* To do: Return the lines below in which the string "polyps" occurs.

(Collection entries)
BEGIN
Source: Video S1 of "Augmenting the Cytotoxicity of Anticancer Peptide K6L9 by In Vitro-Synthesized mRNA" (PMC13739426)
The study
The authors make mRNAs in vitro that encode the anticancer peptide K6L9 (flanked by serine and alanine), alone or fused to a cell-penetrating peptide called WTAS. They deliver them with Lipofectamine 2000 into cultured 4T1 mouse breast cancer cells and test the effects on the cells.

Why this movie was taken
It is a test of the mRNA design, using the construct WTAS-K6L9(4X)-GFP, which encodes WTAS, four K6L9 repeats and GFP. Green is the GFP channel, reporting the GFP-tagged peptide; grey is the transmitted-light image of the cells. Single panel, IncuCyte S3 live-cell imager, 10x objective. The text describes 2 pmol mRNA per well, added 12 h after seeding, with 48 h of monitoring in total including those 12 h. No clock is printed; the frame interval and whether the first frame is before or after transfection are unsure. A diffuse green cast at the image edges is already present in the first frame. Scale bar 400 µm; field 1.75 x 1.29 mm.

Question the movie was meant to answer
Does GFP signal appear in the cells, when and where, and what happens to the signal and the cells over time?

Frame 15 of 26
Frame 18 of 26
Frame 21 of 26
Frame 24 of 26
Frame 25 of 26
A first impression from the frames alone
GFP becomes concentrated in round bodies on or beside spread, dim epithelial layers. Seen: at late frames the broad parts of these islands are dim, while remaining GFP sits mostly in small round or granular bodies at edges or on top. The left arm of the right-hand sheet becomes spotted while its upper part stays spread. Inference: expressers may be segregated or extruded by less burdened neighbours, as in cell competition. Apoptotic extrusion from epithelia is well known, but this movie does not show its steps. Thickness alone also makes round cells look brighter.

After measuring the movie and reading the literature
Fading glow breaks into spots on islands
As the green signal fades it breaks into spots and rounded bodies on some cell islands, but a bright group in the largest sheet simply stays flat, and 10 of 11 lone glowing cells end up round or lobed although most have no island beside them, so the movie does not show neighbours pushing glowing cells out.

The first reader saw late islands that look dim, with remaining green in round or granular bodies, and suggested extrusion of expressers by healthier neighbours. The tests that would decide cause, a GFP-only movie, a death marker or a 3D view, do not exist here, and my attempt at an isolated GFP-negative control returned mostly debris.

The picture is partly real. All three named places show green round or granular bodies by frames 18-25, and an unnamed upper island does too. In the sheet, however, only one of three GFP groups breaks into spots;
END
BEGIN
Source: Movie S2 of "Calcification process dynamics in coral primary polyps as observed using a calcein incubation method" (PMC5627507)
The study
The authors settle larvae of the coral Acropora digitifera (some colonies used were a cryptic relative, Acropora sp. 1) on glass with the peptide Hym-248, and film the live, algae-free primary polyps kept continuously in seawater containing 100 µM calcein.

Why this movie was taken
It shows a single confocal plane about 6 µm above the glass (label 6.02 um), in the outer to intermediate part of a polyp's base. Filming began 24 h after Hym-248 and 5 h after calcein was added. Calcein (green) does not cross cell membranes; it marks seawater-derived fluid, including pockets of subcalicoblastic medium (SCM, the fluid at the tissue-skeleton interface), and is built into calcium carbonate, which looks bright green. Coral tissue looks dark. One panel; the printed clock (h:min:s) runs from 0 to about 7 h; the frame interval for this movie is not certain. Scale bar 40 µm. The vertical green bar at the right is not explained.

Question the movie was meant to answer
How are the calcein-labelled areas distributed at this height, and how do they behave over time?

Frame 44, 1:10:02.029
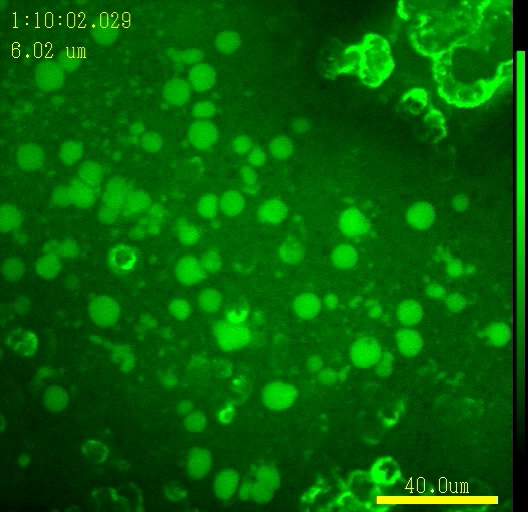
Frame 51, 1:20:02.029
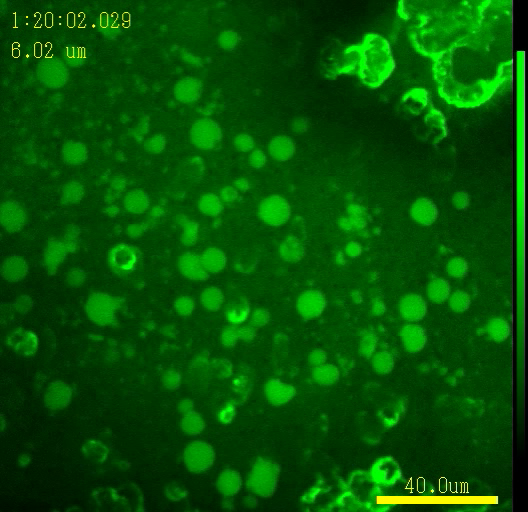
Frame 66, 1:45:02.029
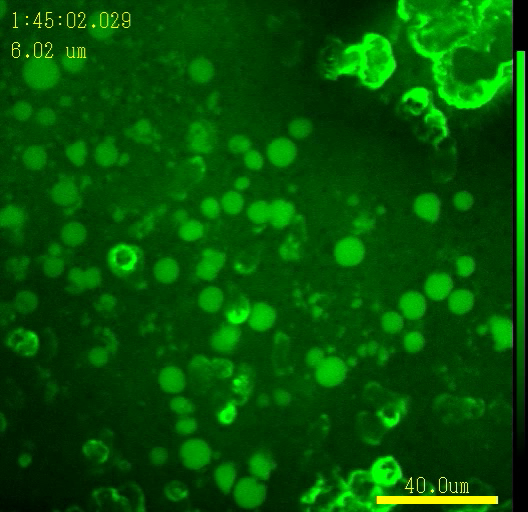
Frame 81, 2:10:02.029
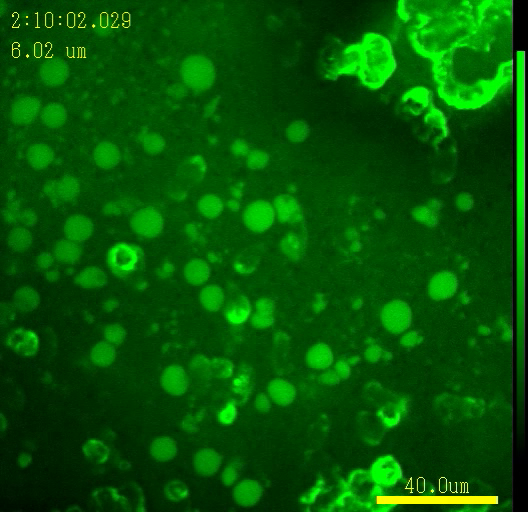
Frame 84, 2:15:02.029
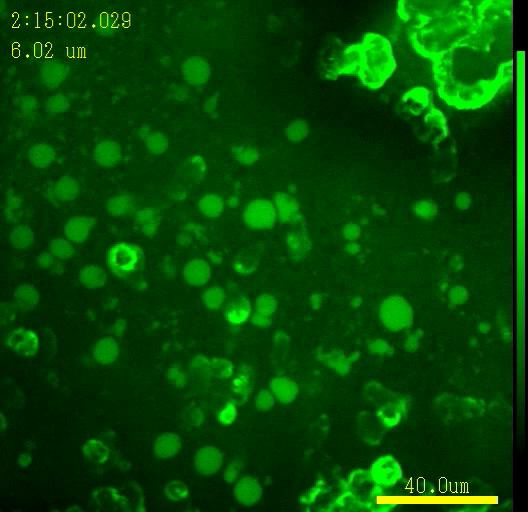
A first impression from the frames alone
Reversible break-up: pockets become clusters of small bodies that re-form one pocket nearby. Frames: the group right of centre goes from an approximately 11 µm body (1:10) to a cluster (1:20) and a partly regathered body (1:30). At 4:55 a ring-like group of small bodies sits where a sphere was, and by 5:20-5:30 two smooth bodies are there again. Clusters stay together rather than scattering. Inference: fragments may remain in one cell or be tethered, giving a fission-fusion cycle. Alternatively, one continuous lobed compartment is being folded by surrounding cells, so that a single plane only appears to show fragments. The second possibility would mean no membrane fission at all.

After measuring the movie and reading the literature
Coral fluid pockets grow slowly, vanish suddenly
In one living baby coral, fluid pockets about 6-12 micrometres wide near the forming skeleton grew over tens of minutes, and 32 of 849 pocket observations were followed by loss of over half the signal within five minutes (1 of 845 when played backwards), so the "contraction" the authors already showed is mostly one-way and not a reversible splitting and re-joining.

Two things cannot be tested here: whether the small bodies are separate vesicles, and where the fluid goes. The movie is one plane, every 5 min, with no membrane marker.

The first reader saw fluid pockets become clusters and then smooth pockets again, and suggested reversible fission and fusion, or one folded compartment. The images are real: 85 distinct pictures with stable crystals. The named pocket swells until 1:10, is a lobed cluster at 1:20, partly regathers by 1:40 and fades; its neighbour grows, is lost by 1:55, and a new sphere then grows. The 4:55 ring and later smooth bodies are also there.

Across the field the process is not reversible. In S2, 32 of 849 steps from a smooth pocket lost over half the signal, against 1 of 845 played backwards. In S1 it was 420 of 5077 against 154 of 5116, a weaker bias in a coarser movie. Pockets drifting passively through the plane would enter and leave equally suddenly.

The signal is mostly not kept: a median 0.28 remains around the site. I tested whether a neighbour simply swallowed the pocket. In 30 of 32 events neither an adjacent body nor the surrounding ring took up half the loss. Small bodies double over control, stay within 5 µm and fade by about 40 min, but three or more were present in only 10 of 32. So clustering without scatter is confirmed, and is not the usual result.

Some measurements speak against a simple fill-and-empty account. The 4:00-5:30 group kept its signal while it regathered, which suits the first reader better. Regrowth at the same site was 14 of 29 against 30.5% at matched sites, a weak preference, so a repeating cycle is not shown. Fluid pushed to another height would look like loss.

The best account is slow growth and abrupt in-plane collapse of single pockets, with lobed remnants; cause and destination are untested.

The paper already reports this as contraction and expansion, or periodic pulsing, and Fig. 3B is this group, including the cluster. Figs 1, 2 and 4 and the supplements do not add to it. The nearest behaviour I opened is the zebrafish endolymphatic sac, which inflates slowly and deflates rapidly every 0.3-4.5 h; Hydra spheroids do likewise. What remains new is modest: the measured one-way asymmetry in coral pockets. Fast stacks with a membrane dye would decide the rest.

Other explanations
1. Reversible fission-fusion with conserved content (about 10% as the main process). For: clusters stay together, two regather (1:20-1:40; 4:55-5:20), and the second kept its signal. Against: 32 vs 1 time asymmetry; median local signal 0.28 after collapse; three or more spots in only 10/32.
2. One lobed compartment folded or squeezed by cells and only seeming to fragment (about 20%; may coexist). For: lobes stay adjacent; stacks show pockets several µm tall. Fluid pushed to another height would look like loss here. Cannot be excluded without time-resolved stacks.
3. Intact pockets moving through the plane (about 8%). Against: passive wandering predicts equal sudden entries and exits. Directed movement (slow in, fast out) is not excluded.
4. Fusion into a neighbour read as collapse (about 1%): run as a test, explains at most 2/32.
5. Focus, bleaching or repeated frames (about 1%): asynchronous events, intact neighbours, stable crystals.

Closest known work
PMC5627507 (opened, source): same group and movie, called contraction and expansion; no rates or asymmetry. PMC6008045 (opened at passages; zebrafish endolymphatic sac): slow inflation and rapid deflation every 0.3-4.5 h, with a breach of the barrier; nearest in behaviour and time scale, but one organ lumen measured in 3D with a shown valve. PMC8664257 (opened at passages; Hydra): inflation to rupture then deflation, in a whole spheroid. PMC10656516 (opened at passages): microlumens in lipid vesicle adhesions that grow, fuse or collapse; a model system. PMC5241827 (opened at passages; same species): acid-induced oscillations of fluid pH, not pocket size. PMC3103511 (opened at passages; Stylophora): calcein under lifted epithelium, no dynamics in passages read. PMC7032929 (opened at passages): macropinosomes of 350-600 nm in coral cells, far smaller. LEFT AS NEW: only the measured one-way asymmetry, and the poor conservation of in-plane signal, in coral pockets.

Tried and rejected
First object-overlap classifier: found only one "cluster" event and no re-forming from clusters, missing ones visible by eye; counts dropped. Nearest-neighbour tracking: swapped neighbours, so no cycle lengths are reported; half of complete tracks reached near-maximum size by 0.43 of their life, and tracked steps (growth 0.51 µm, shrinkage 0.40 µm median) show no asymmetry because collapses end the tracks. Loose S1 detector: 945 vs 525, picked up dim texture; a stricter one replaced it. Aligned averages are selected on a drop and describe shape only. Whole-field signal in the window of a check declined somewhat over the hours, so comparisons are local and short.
END
* Output for this exercise:
Source: Movie S2 of "Calcification process dynamics in coral primary polyps as observed using a calcein incubation method" (PMC5627507)
The authors settle larvae of the coral Acropora digitifera (some colonies used were a cryptic relative, Acropora sp. 1) on glass with the peptide Hym-248, and film the live, algae-free primary polyps kept continuously in seawater containing 100 µM calcein.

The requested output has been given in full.